--- SOURCE MATERIAL Enclosed Below ---
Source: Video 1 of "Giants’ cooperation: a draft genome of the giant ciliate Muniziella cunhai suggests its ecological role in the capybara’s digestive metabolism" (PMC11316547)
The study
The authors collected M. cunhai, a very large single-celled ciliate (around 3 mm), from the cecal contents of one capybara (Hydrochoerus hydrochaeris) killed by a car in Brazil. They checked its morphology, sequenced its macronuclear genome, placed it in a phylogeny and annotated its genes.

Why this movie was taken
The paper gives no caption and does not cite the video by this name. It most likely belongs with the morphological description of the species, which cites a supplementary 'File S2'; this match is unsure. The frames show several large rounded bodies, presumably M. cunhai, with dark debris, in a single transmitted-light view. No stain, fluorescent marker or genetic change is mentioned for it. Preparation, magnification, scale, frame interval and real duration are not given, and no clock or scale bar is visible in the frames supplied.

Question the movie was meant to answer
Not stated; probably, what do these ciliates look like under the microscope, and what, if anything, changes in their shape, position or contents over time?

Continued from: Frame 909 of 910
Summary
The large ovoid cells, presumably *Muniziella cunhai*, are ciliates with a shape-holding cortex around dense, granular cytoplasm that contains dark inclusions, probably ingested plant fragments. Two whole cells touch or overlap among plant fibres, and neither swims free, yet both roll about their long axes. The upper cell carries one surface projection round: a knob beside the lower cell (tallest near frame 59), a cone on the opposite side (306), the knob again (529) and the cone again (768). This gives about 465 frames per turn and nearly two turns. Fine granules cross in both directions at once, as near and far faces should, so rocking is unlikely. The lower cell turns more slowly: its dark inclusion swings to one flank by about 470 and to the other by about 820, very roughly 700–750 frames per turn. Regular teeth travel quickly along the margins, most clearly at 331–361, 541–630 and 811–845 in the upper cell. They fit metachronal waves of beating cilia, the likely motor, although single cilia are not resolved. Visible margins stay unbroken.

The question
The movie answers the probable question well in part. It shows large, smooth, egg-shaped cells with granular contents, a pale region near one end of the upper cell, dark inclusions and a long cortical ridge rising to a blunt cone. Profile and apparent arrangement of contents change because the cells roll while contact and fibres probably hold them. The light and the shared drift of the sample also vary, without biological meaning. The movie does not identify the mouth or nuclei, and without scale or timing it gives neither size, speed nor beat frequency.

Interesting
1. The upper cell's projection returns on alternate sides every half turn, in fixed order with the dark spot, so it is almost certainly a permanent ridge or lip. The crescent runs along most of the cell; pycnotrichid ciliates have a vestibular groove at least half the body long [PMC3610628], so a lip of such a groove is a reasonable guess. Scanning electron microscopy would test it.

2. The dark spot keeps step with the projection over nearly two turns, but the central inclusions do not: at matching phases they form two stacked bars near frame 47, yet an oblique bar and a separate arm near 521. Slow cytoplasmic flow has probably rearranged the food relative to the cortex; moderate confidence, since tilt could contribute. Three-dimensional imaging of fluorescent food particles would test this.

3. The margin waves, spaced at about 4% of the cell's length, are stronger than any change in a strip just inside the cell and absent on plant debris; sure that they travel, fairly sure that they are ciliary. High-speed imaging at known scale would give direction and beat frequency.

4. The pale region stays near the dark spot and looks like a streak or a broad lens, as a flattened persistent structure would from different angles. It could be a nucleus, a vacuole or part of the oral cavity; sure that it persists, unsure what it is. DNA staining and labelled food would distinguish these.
--- End of Enclosed SOURCE MATERIAL ---
* EXERCISE OBJECTIVE: Filter the entries and copy out every line with the word "capybara".

* ANSWER SPACE:
Source: Video 1 of "Giants’ cooperation: a draft genome of the giant ciliate Muniziella cunhai suggests its ecological role in the capybara’s digestive metabolism" (PMC11316547)
The authors collected M. cunhai, a very large single-celled ciliate (around 3 mm), from the cecal contents of one capybara (Hydrochoerus hydrochaeris) killed by a car in Brazil. They checked its morphology, sequenced its macronuclear genome, placed it in a phylogeny and annotated its genes.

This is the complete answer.